#baby #BABY @BabylonLabs_io "Trustless" virou uma palavra de checklist — impressa em todo deck, depois silenciosamente desmentida no momento em que você verifica como a custódia realmente funciona. Uma equipe, um multisig, uma parte “delegada” sentada exatamente onde a confiança não deveria ser necessária.
O que chamou minha atenção com a Babylon é que essa lacuna não existe. O BTC fica em saídas nativas do Taproot por meio dos Trustless Bitcoin Vaults e não se move — nem para um custodiante, nem temporariamente, nem através de um “wrapper” fazendo a mesma coisa de sempre com outro nome.
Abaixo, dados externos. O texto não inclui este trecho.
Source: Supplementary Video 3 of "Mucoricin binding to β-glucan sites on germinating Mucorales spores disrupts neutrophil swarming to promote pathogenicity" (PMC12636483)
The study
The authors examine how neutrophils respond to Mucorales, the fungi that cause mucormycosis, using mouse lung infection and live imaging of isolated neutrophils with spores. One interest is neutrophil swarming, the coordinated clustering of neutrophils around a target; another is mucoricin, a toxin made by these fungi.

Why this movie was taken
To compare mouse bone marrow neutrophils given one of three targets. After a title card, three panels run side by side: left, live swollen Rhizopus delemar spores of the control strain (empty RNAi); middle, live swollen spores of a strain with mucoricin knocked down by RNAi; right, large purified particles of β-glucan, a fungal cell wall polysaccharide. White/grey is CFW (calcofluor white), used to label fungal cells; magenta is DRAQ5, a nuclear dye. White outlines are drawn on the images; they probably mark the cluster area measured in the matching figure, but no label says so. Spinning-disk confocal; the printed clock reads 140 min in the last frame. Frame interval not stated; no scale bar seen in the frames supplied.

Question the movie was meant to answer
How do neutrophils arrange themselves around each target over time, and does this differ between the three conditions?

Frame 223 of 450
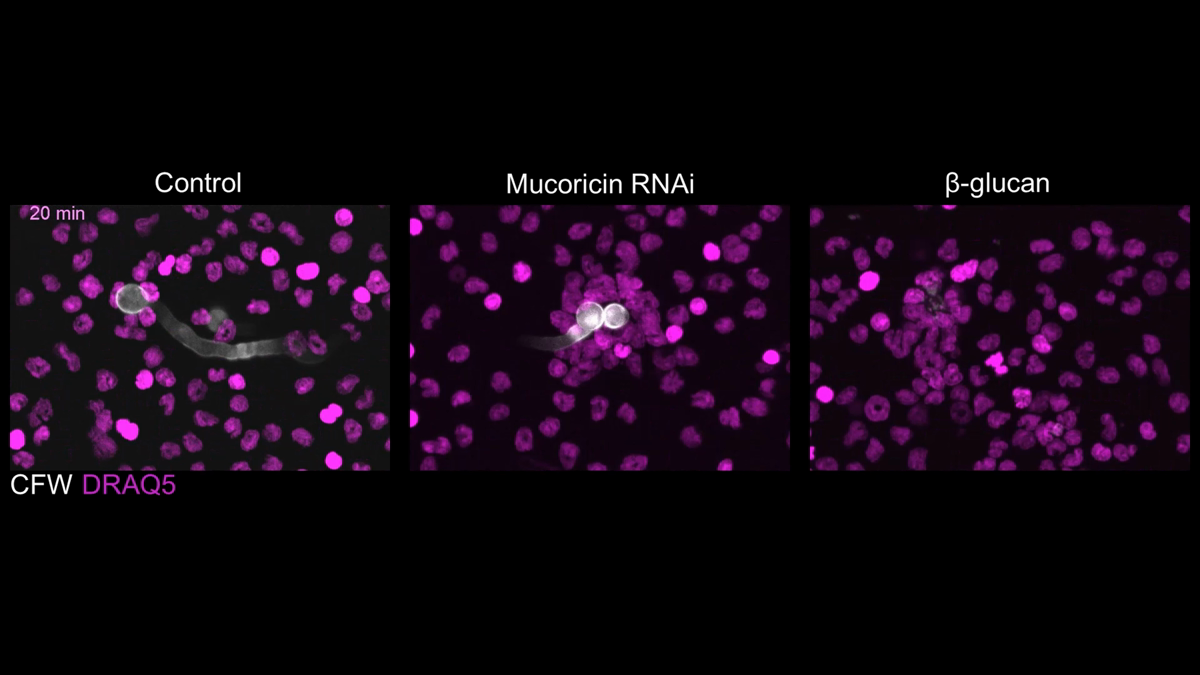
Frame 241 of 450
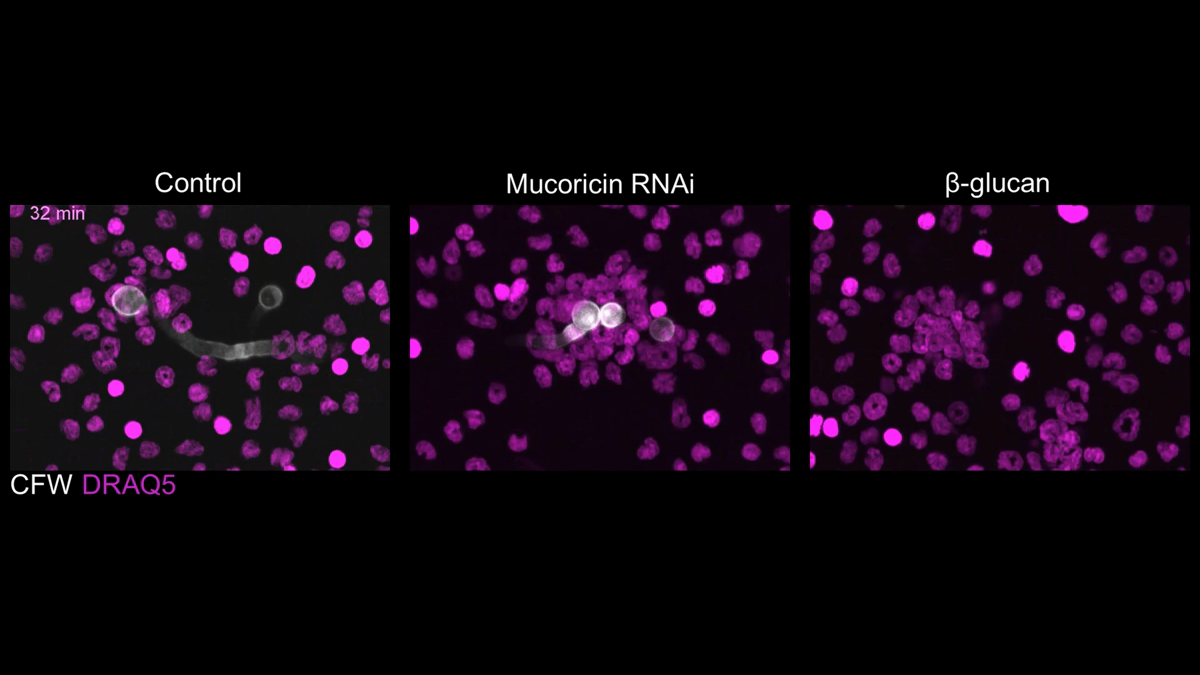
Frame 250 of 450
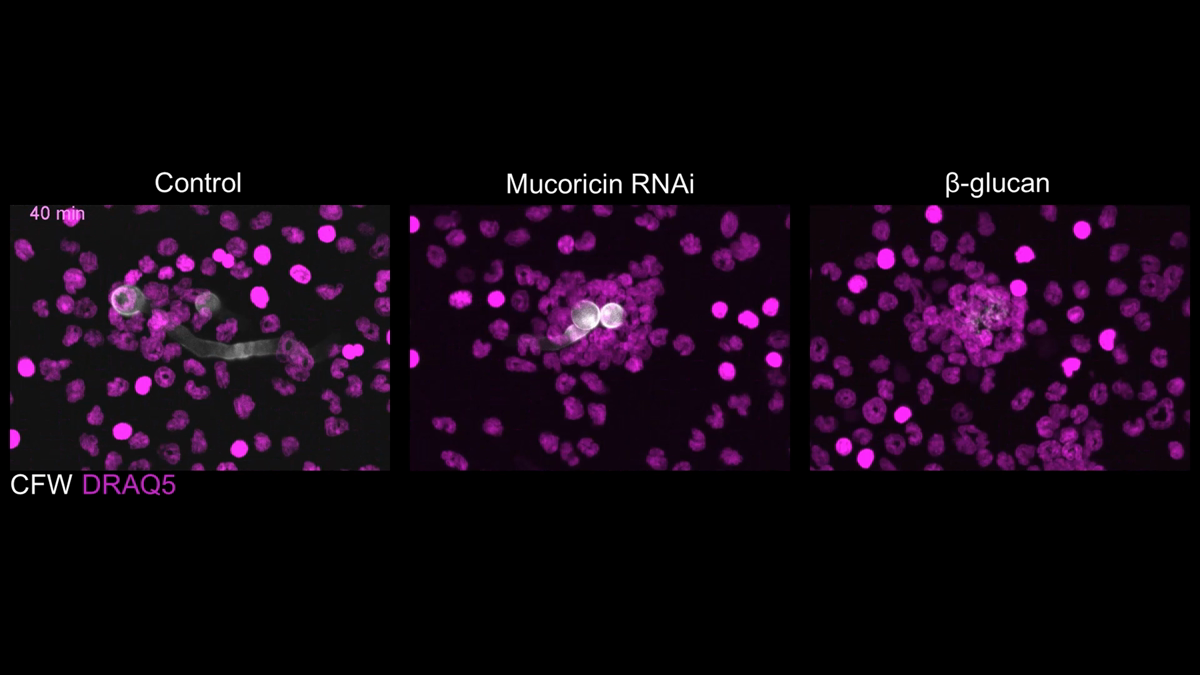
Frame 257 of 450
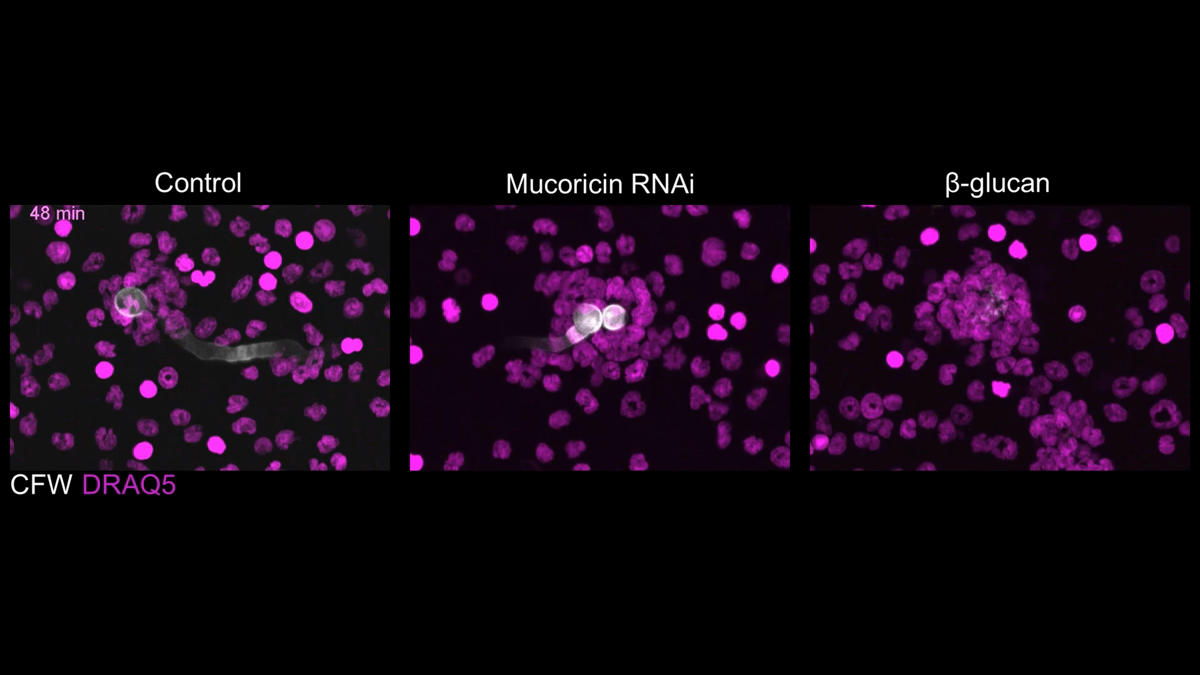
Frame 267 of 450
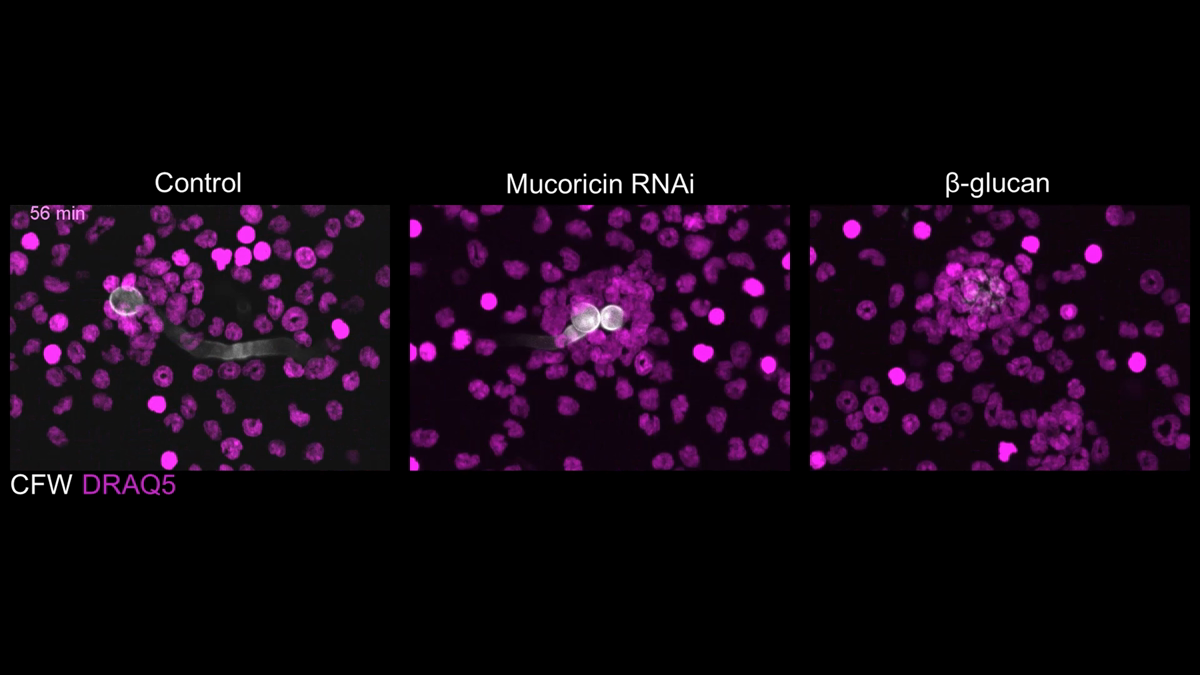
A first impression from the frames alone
Within the mucoricin-knockdown field, one spore unit draws the swarm and a neighbouring dim spore does not. Seen: neutrophils stay packed several deep around the CFW-bright, germinated pair, while the third spore (at the edge at 28-32 min, again from 100 min), with a thin dim rim and no visible germ tube, ends beside the pack without its own swarm. It is in the same field, with the same neutrophils, and labelled as the same strain. The main control spore also looks dimmer than the pair. Inference: wall state, germination stage or target size may set swarming as much as toxin level. Knockdown may also vary between spores. Focus could account for some of the dimness.

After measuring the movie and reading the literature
Loose dim spore lacks its own neutrophil swarm
In one field of toxin-knockdown fungus, neutrophils pack around a fixed, bright, sprouting spore pair, while a dimmer, round, similar-sized spore that moves about and leaves view for about an hour gathers no separate pack, a single contrast that fits known rules and cannot show why.

Neutrophils swarm when they meet a target too large or too stimulating to swallow. In the knockdown panel they pile around two touching Rhizopus spores, one with a germ tube, while a dimmer spore nearby gathers no pile of its own. The first reader suggested that wall state, stage or size may matter as much as the toxin. That cause was not measured here, and everything rests on one dim object in one field.

The contrast itself is real. In all 15 images where it could be measured, the dim spore has about 35% of the pair's calcofluor signal, with a sharp rim and no visible germ tube. At most two nuclei touch its far side. The same cover measurement picks up the pair's swarm easily (0.56-0.79 against 0.20-0.30 far away).

But it is not a clean comparison. The spore is loose: measured at 16 and 28-36 min, absent from 40 to 96 min, then back 58 px away and sliding along the swarm. It is somewhat brighter on return (about 60 against 48), so it may be a second spore or lie at another depth. The pair stays nearly still and is surrounded by 12-20 min. Single-spore diameter does not differ, although clumping does. The dim spore is also not ignored: nuclear cover on its far side was unusually high in 4 of 15 images, and the authors' outline encloses it at 120' in Fig S7. My touching-nuclei count merges cells within the pack, so it cannot prove that the authors' five-neutrophil rule was never met.

Brightness cannot be compared with the control panel, which has a different background. No other movie has this strain. In Video 1 only 14 of 87 detected spores lie inside drawn swarms, and brightness does not separate them. That crude count, with spores shown in green, suggests that unswarmed spores are common and speaks against brightness as a predictor.

The paper already argues that swelling, exposed beta-glucan and size trigger swarming. Size thresholds are known for Candida, and calcofluor staining rises as R. delemar germinates. Ordinary variation in stage and attachment is the likeliest account; competition from the first swarm is the main rival. The movie cannot separate them and says nothing about uneven knockdown. What remains is a caution that the representative fields behind Fig 4A are not evidently matched for stage or clumping. A useful test would score many fixed spores per strain, matched for diameter, with beta-glucan stained.

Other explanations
1. Competition from the first swarm (about 15%). For: that pack exists by 12-20 min, before the dim spore settles beside it at 108-140 min. Against: many free neutrophils remain. Untested.
2. Total target size or clumping (about 12%). For: two joined spores plus germ tube are larger than one; size thresholds are published for Candida clusters. Against: single spores of about 8 um swarm in Fig S5; diameters here are alike.
3. Depth or sampling (about 10%). For: it disappears and returns, its signal differs early to late, and part of a cluster could lie out of view. Against: sharp rim, dim in 15 of 15 images.
4. Uneven knockdown (about 3%). For: nothing measured. Against: retained toxin would predict attraction then death, not seen here, though no death dye is in this movie.

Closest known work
Nearest: PMC12636483 (opened, source). Same: swelling, beta-glucan and size set swarming; responses are scored per spore. Differs: treatments compared, not neighbouring spores in one knockdown field.
PMC7184738 (opened passages): large Candida clusters give sustained swarms, smaller ones variable swarms, scattered yeast none. Differs: human neutrophils, patterned Candida, no wall stain comparison.
PMC12256248 (opened passages): Candida hyphae are potent targets, with variation in the stretch before a swarm starts. Differs: Candida, human cells.
PMC6158513 (opened passages): CFW-available chitin rises during R. delemar germination. Differs: no neutrophils.
PMC5715954 (abstract only, not opened): immune response to Mucorales depends on spore stage.
Left as new: only the unreplicated side-by-side example in one field.

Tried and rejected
Blur as the sole cause of dimness: argued against by the sharp rim and steady diameter. Smaller diameter: rejected. Saturation: about 1%. CFW comparison between panels: abandoned, different background. Touching counts: first peak finder failed in the pack; watershed recount still merges packed nuclei, so only the outward counts are used. First Video 1 count discarded, drawn lines contaminated it; redone. Automatic control-spore fit: centre hit the search border before 100 min; diameters and ring cover not used. Control panel's second spore is also dim and mobile, with only a loose late ring, by eye only. Corrected on review: the distance moved during the absence is 58 px, not 70, and the pair shift is 12 px, not 10.

Mas o sinal real foi o slashing (corte). Um provedor de finalização faz dupla assinatura e a penalidade dispara automaticamente. Não há comitê que revise, nem votação decide se “vale”. A violação e a consequência vivem na mesma linha de código — sem espaço para uma pessoa entrar e fazer isso desaparecer.
Foi isso que ficou comigo: a maioria dos sistemas funciona bem até ser testada, e é justamente quando se testa que um humano normalmente intervém. A Babylon remove essa pessoa do único lugar em que realmente importa — a execução, não a mensagem.
Infraestrutura merece o nome quando deixa de precisar da sua crença para funcionar. A Babylon já soa assim.